Одним словом, как во всём подходе к рассмотрению дела Рапавы, Рухадзе и других, так и в построении речи государственного обвинителя просматривался сложившийся стереотип: разоблачены очередные враги народа, посягнувшие на основы Советского государства. Поэтому обвинительная речь Руденко во многом была похожа на известные речи А.Я. Вышинского по делам «агентов разведок империалистических государств», которыми «являлись троцкистско-зиновьевские и бухаринские убийцы и шпионы». Разумеется, это совсем не означает, что Рапава, Рухадзе и другие подсудимые были невиновны. Они совершили тяжкие преступления, за которые подлежали строгой ответственности.
В заключение государственный обвинитель потребовал Надараю приговорить к длительному сроку лишения свободы, а Рапаву, Рухадзе, Церетели, Хазана, Савицкого, Кримяна и Парамонова расстрелять.
Затем выступили защитники которые в своих речах оспаривали лишь некоторые эпизоды обвинений, вменённых их подзащитным. В то же время они обращали внимание суда на необходимость учёта при вынесении приговора обстановки, сложившейся в 1937–1938 гг. не только в Грузии, но и во всей стране, когда до указанию сверху начался разгул беспримерного беззакония. Обращалось внимание и на роль Берии, который мог потребовать беспрекословного выполнения любого своего распоряжения. Адвокаты указывали, что ответственность за совершенные преступления должны разделить и другие лица, причастные именно к тем преступлениям, которые вменялись в вину подсудимым. В частности, назывались фамилии допрошенных в суде Давлианидзе, Пачулиия Г.А. и других.
Защитники соглашались с тем, что содеянное их подзащитными следует квалифицировать по ст. ст. 58–8 и 58–11 УК РСФСР, но все они решительно возражали против квалификации действий подсудимых также и по ст. 58–1 «б». Обосновывая свою позицию, защитники ссылались на необходимость доказать, что действия подсудимых совершались в ущерб военной мощи СССР, его государственной независимости или неприкосновенности его территории. Об этом могли свидетельствовать шпионаж подсудимых в пользу иностранных государств, выдача военной тайны, переход на сторону врага, бегство или перелёт за границу. Именно при наличии одного из перечисленных условий содеянное могло квалифицироваться как измена Родине. Поскольку подсудимые не совершали указанных действий, утверждали защитники, нет оснований квалифицировать содеянное ими по данной статье.

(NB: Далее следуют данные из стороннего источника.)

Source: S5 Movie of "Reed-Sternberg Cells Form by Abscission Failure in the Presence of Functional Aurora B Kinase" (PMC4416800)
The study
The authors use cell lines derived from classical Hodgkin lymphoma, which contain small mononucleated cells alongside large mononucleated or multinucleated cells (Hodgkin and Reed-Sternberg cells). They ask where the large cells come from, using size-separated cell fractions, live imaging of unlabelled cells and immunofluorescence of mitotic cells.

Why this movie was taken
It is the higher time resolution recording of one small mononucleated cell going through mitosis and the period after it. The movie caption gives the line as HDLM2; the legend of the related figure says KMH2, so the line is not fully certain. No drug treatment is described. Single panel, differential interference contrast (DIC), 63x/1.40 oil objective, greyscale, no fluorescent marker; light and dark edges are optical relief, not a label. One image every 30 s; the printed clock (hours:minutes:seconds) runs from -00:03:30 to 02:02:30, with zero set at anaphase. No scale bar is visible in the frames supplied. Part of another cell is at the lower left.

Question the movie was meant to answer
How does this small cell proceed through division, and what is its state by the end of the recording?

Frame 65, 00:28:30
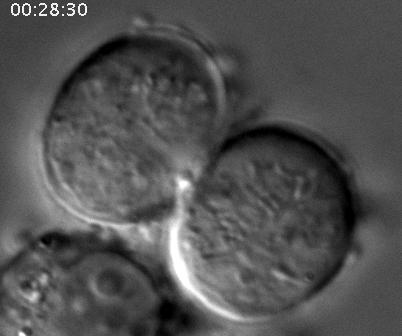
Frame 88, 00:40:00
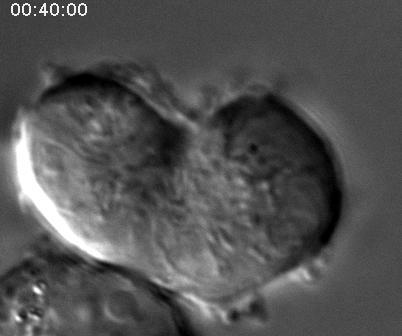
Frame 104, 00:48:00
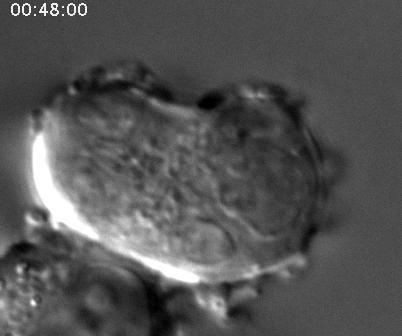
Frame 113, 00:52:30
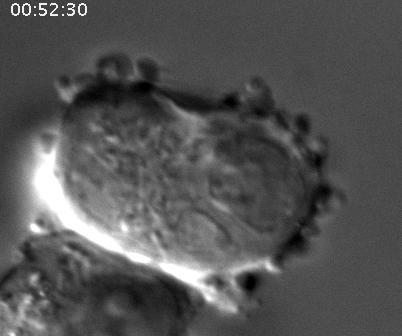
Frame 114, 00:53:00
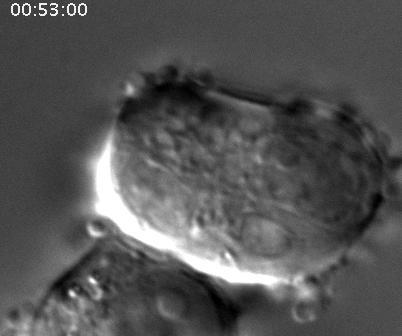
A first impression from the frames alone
The third nucleus-like compartment is already outlined as the daughters reunite. Frames: a curved contour lies just on the far-daughter side of the old border at 39.5-40 min, while that border is disappearing. A smooth patch in the same part of the far daughter may already be present at 32.5 min, though this is uncertain. The contour becomes a small oval by about 47-52 min. Inference: if the compartment predates reunion, the extra nucleus or lobe was made by chromosome segregation or envelope assembly in one daughter, not by merging. Cytokinesis failure alone predicts two nuclei, so a separate third one would mean a second error in the same division, perhaps with a shared cause such as chromatin in the midzone. The alternatives are a lobe of the far nucleus or a vacuole.

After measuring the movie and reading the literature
Extra nucleus-like body forms before daughter cells rejoin
In one filmed Hodgkin lymphoma cell that splits and then rejoins, a third small nucleus-like body is already outlined inside one daughter several minutes (at least 2, probably about 8) before the wall between the daughters visibly opens, so the rejoining probably did not create it.

First, what could not be tested: there is no DNA or lamin marker, no depth series, no membrane marker and only one usable cell. The claim below is about the order of events in that one cell (1 of 1), not about Hodgkin cells in general.

The cell divides, its daughters round up as two spheres joined by a thin bridge, and about 38 minutes after anaphase they flow back together. The end state is called binucleated, yet this cell shows three nucleus-like compartments in the imaged plane. When did the third appear?

It was there before the border visibly opened. Followed backward, the oval seen at 47-52 min becomes a lens-shaped outline in the lower part of the far daughter by 30.0 min. The boundary looks continuous through 37.5 min and first opens at 38.5 min. The frames first cited, 39.5-40 min, are therefore too late to prove the order. A contour test supports it unevenly: of six traced frames before opening, two (34.5, 36.0 min) beat all 60 fitted curves placed elsewhere, one (30.0 min) is at the 98th percentile, and three (32.0-33.5 min) fall at the 85th-92nd. The first trace also passes in two of three untraced frames, and in none of ten earlier ones. The firm lead is 2.5-4 minutes and the probable lead about eight. Two other measures gave no support but also failed on the obvious oval; tracing was done with hindsight.

So merging probably did not make the compartment. What it is remains inference. The far daughter also holds the area that becomes its main nucleus, and by 47-56 min cytoplasm separates the two. The oval persists for more than an hour and later shows nucleolus-like spots. A small nucleus is likelier than a vacuole, but one horseshoe nucleus cut twice by the focal plane is a serious rival, since telophase material here looked arc-shaped.

A possible cause is in the source paper: Fig 1E marks chromosomal bridges in this cell at 2 min, and a strand runs through the furrow toward the far daughter's lower part at 4-5.5 min. I could not connect it to the oval across 10-30 min. The authors ask whether bridges cause abscission failure but mention no third compartment.

Bridge-induced furrow regression is established in human mammary cells (PMC3343085). This is a new case of a known kind. The other movies neither repeat nor exclude it. What is left as new is the order: third outline first, reunion second.

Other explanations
1. A lobe of one horseshoe-shaped far nucleus cut twice by the focal plane (about 0.25-0.3). For: telophase material looked arc-shaped at 9-10 min; single optical plane. Against: distinct closed rim and intervening cytoplasm at 47-56 min and later. It too predates reunion, so timing does not separate it from an extra nucleus.
2. Vacuole or other organelle (about 0.1). For: no DNA label. Against: nucleus-like smooth interior, low relief, lasts over an hour, nucleolus-like spots later.
3. Made by the merger, for example part of the near nucleus moving across (under 0.05). Against: outlined before the border opens. For: reunion is timed by eye only.
4. Chance contour in granular cytoplasm, for the pre-opening frames (about 0.05). For: frames 71-75 are weak and tracing was done with hindsight. Against: frames 77 and 80 beat all nulls, and 2 of 3 untraced frames pass.
5. Compartment of the near daughter overlapping in depth (under 0.05). Against: it stays inside the far daughter's rim while both rotate.

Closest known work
Nearest opened: PMC3343085 (passages): in human mammary cells, live imaging shows anaphase bridges in the cleavage plane causing furrow regression and binucleation at 4.6-12 h. Same: bridge plus cytokinesis failure in one division, with DNA evidence. Differs: cell type, later timing, no extra nucleus tracked in the passages read. Left as new here: only the order, a third nucleus-like outline in one daughter before reunion, in 1 Hodgkin-line cell.
PMC4416800 (opened; source): same cell, bridges and furrow regression; no third compartment.
PMC5432067 (passages): says multinucleated Reed-Sternberg cells arise by incomplete cytokinesis and re-fusion of tethered sisters; the passages do not address when an extra nucleus forms.
PMC11545283 (passages): review; Reed-Sternberg nuclei often linked by internuclear DNA bridges, breakage-bridge-fusion cycles.
Rengstl 2013, PMC3870723: tried, not in the open collection; the most likely place for an earlier example, unread.
PMC8699595, PMC8160109 (not opened; search openings only): unresolved bridges can lead to cytokinesis failure or micronuclei.

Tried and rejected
Local texture as a marker of nucleoplasm: tracked discs gave 0.72-1.75 of the cytoplasm median with no consistent separation, and it also failed on the obvious oval at 47-52 min; uninformative. Automatic arc search: no support. The target was often outside the search zone (score -9); where scored before opening it was at or below the 25th percentile (frames 68, 73, 75, 77, 80), with the 90th at frame 84. Only frames 106 and 109 of three positive controls passed (frame 103 55th), so the test was judged invalid, but its result is against the reading. The later contour test was designed after these two failed and uses traces made with hindsight. Angular texture kymograph: dominated by granules and the rim near the division border. Earlier onset: smooth areas by eye at 27-28 min, but the edge test finds nothing before frame 68, so none is claimed. Continuity from the anaphase strand to the oval was not established.

С этими доводами было трудно не согласиться. Действительно, перечисленных в законе действий, образующих состав преступления, предусмотренный ст. 58–1 «б» УК РСФСР, подсудимые не совершали, а поэтому и не было оснований квалифицировать содеянное ими по данной статье закона. Замечу, что действия осужденных впоследствии других бывших ответственных сотрудников НКВД-МВД-МГБ Грузии, совершивших но существу такие же преступления, что и подсудимые на процессе Рапавы, Рухадзе и других, не квалифицировались как измена Родине. Не квалифицировались их действия и по ст. 58–11 УК РСФСР. Защитники же по делу Рапавы, Рухадзе и других подсудимых на процессе квалификацию действий своих подзащитных не оспаривали, хотя оснований к этому было более чем достаточно. Здесь сказался ситуационный стереотип, владевший в то время не только государственным обвинителем и защитниками, но и судом.

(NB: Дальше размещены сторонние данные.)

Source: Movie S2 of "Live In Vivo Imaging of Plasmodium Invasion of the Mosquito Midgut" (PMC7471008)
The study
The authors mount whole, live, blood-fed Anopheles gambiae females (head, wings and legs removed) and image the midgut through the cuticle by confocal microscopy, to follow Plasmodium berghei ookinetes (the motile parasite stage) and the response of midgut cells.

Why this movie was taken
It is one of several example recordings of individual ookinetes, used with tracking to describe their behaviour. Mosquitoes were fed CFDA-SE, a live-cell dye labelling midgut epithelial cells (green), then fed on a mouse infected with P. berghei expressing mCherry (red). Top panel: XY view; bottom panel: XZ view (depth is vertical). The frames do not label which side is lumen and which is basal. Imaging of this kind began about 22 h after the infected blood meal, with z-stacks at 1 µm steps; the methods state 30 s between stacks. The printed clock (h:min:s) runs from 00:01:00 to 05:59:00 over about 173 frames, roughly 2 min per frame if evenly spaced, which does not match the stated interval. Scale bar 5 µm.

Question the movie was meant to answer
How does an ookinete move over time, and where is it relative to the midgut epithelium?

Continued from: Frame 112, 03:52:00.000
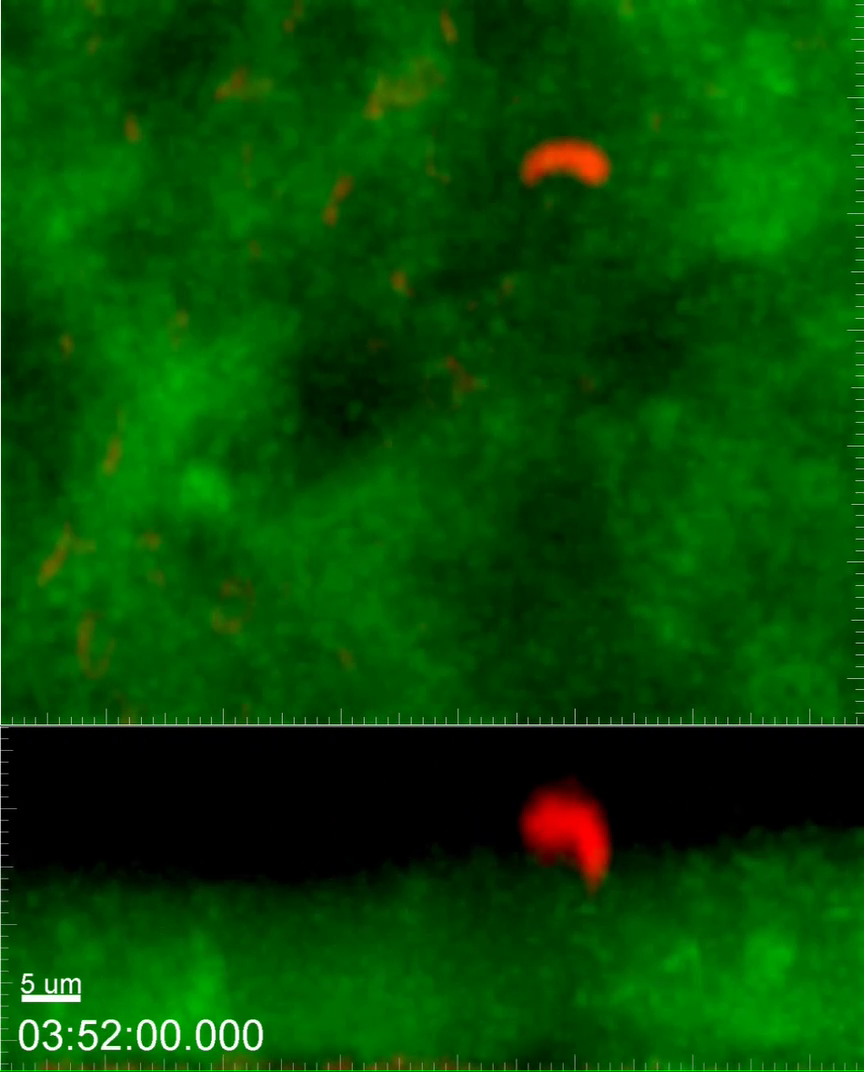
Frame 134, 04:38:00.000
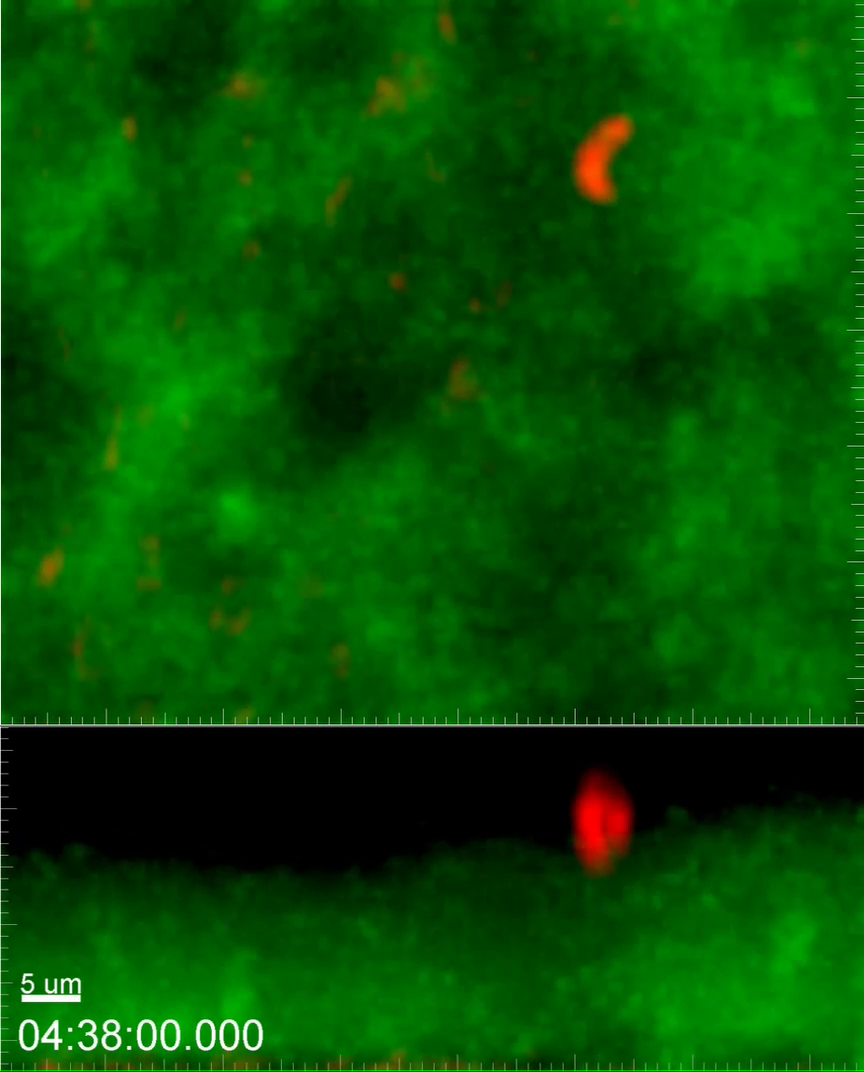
The ookinete pivots clockwise with one end apparently held at the epithelium, lets go, then almost stalls. Its rigid crescent turns about 275° net. From 03:52 to 04:21 it swings by about 140° in small, uneven steps; it then jumps almost 100° in a single two-minute interval before 04:23 and adds only about 50–70° more by 04:38. Uneven motor force or grip fits this better than steady circling.

Until 04:21 the deeper, presumed leading tip stays within about 1 µm along the surface, reaching about 2 µm below the local dye boundary, while the body swings around it. This supports a local grip, perhaps apical probing of one cell. The jump coincides with the body flattening out of its steep hook, after which the leading end no longer looks deepest, so that contact was probably released rather than being the start of entry.

The parasite's body shifts only about 3 µm, similar to the rounded dyed spot, so it may now move partly with the deforming tissue. Both the ookinete and the CFDA boundary rise 1–2 µm, leaving its relative depth little changed. No extrusion is visible.

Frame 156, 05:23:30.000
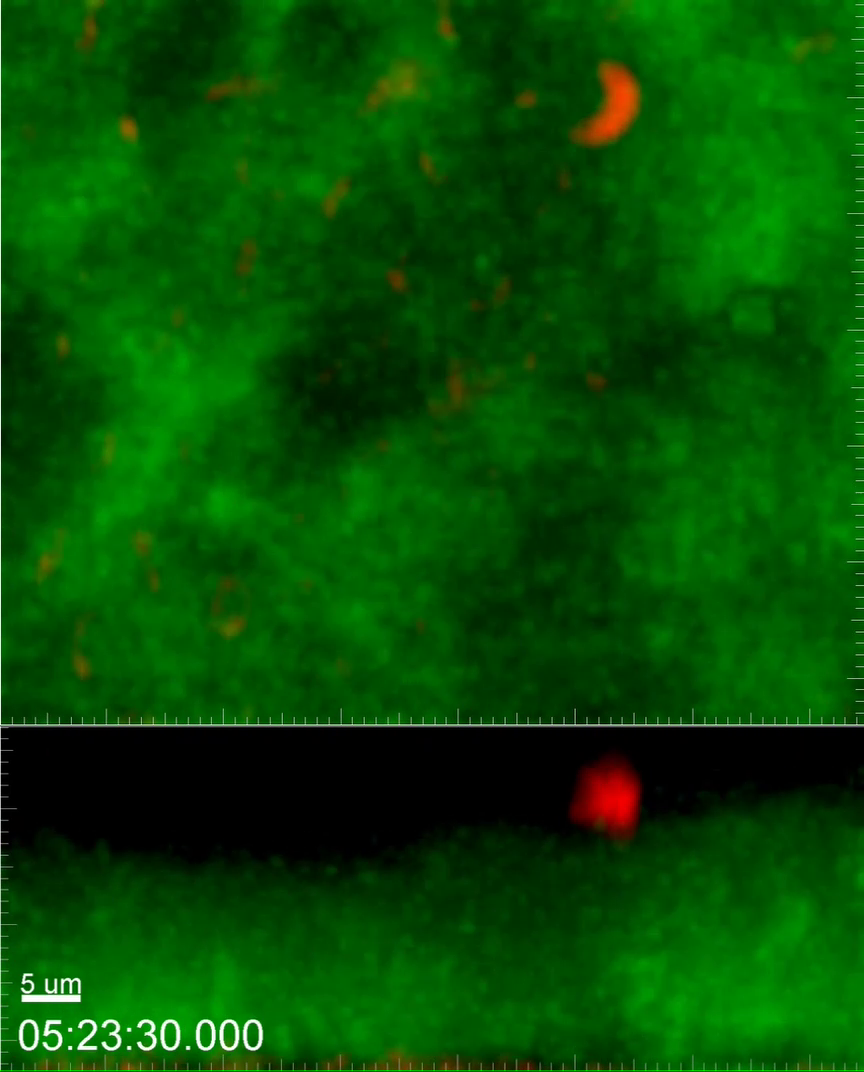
The ookinete rolls over on the surface, a change from its flat pivoting. From about 04:42 to 04:56 it looked like a short straight rod from above but stood tall in depth, with two prongs pointing toward the CFDA-labelled layer. This is its rigid crescent seen edge-on, arched with both tips down, not a straightened cell. By 05:00 it had opened to the opposite side. Its long axis kept almost the same direction throughout, turning by no more than about 25°, so it rolled about that axis rather than making an in-plane half-turn. The roll may mean one flank lost grip.

Afterwards it rocked more than it turned: it swung some 35° clockwise between 05:07 and 05:15, came back by about 20°, and ended only 15–20° from where it had opened. A rollover with the same end leading should reverse the circling, and no steady turning in either sense has resumed.

The body advanced about 5 µm, nearly half of it in that same swing, while dye landmarks moved 1 µm or less, so it slid over the cells. It now lies flatter, with its lowest end barely touching the dye boundary: the tip-down contact again did not become invasion.

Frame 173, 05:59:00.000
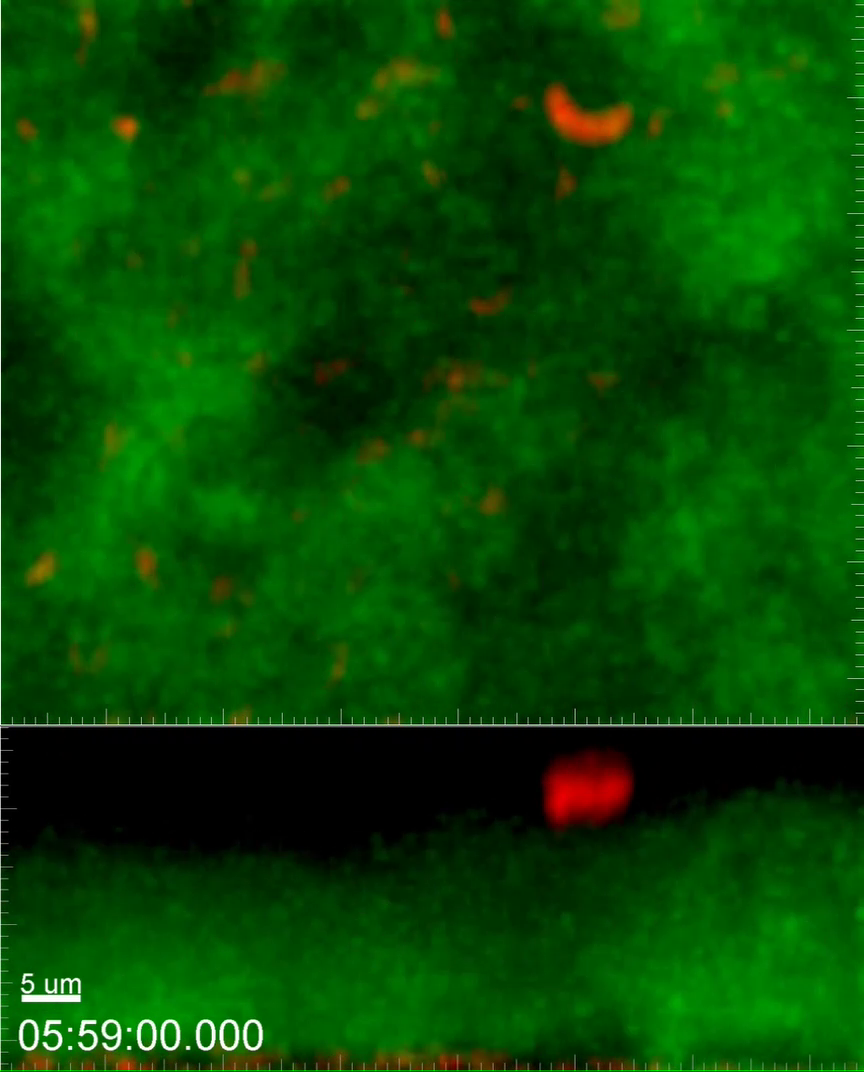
The ookinete turns slowly clockwise almost on the spot, so its motor is probably still working at the end of the recording. It hardly turned, or wobbled back about 15°, until 05:36, then swung roughly 60–70° by 05:46 and slowed to another 30–40° by 05:59. Its body slid along its own curve, with the arc's centre shifting only about 1 µm. The dye landmarks stayed put, so carriage need not be invoked.

Clockwise turning after the rollover is unexpected, because a flipped crescent led by the same end should circle the other way. Perhaps the opposite end now leads, or this slow swing is passive; the poles are unmarked, so the movie cannot decide.

In depth it still only touches the CFDA-labelled boundary, with no penetration or visible extrusion. Over nearly six hours, this parasite circled and travelled across one face without sustained entry and kept its crescent shape, with no rounding toward an oocyst. By comparison with the study's other recordings it is most likely a luminal ookinete that failed to enter while filmed, though the face is not marked here.

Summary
A *Plasmodium berghei* ookinete must cross the mosquito's midgut epithelium to form an oocyst. It glides by pulling surface adhesins rearward with an actin-myosin motor, known from other work. Here one mCherry-expressing parasite circled on one face, probably the luminal one, of the CFDA-labelled epithelium, keeping its crescent shape. Once the turning can be followed, after about 00:17, it is clockwise and steadily slows: roughly one turn in 6 minutes before 00:26, one in 12–17 until 02:18, one in 22 by 02:58, and mostly bursts and pauses after about 03:08.

Its orbit also travelled: about 14 µm by 01:26, back across new territory by 02:58, then on to its final area by about 05:20, ending about 24 µm from its start. Off-sheet mCherry bodies often moved the same way until about 03:00, so an overlying layer probably carried it in part. From 03:48 to 04:21 one tip hooked down to the epithelium while the body swung around it, then let go. Between 04:40 and 05:00 the parasite rolled over about its long axis, and it ended by turning slowly almost in place. I saw no sustained penetration, cell extrusion or rounding.

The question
The movie answers this partly. It shows clearly that this ookinete rotates and slides relative to the cells, probably with little self-driven progress: the changed headings at 00:01, 01:26 and 02:58 show turning, and the shifted position against dye landmarks shows travel. Depth is also fairly clear relative to the dye. The body overlaps the labelled layer at 00:01, mostly clears it by 02:58, dips one tip at 03:52 and rests on the boundary at 05:59.

The face is not marked. In this study's recordings with the same layout, however, a parasite reported to stay in the lumen sits on the same unlabelled side and an invading one enters from it, so failed entry is more likely than completed crossing. Axial blur and the projected depth view limit the depth reading, and the clock mismatch makes speeds uncertain; during the first 15 minutes full turns may be hidden.

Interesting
1. The ookinete slows as it gradually loses overlap with the epithelium, rising about 5 µm relative to the local dye boundary. It could be losing grip on the luminal surface, or running short of motor force; emergence on the basal side is less likely. Both trends are fairly sure, their link is not. Labelling the basal lamina or peritrophic matrix, and following the parasite to oocyst formation, would help decide.

2. One tip stays within about 1 µm along the surface while the body swings (03:48–04:21), then a jump of almost 100° ends the hold. This could be apical attachment or probing. Confidence in the hold is good; that it is the apical end is inferred. An apical marker with faster stacks would test it, and would also show which end leads after the rollover, when turning stays clockwise although a flipped crescent should reverse. Parasites lacking CTRP, a gliding adhesin, would be a useful comparison.

3. Small mCherry-channel specks become more numerous in the epithelium, with signal also growing near its opposite face. They might be parasite debris, autofluorescent granules or deeper structures entering the stack as the tissue shifts. I am sure they increase, unsure why; similar specks appear in the study's lumen recording. Imaging uninfected mosquitoes identically, with spectral separation and deeper stacks, would distinguish these.

Защитники Савицкого, Парамонова, Хазана и Кримяна обратили внимание суда на необходимость применить к их подзащитным положения ст. 14 УК РСФСР, согласно которым уголовное преследование не может иметь места, когда со времени совершения преступления, за которое судом может быть назначено наказание в виде лишения свободы на срок свыше пяти лет, прошло 10 лет и более. В тех же случаях, когда виновные привлекаются к уголовной ответственности за контрреволюционные преступления, давность применяется по усмотрению суда, однако в примечании 1-ом к ст. 14 УК РСФСР говорится: если суд не найдёт возможным применить давность, то при назначении судом виновному расстрела, таковой обязательно заменяется другими мерами наказания.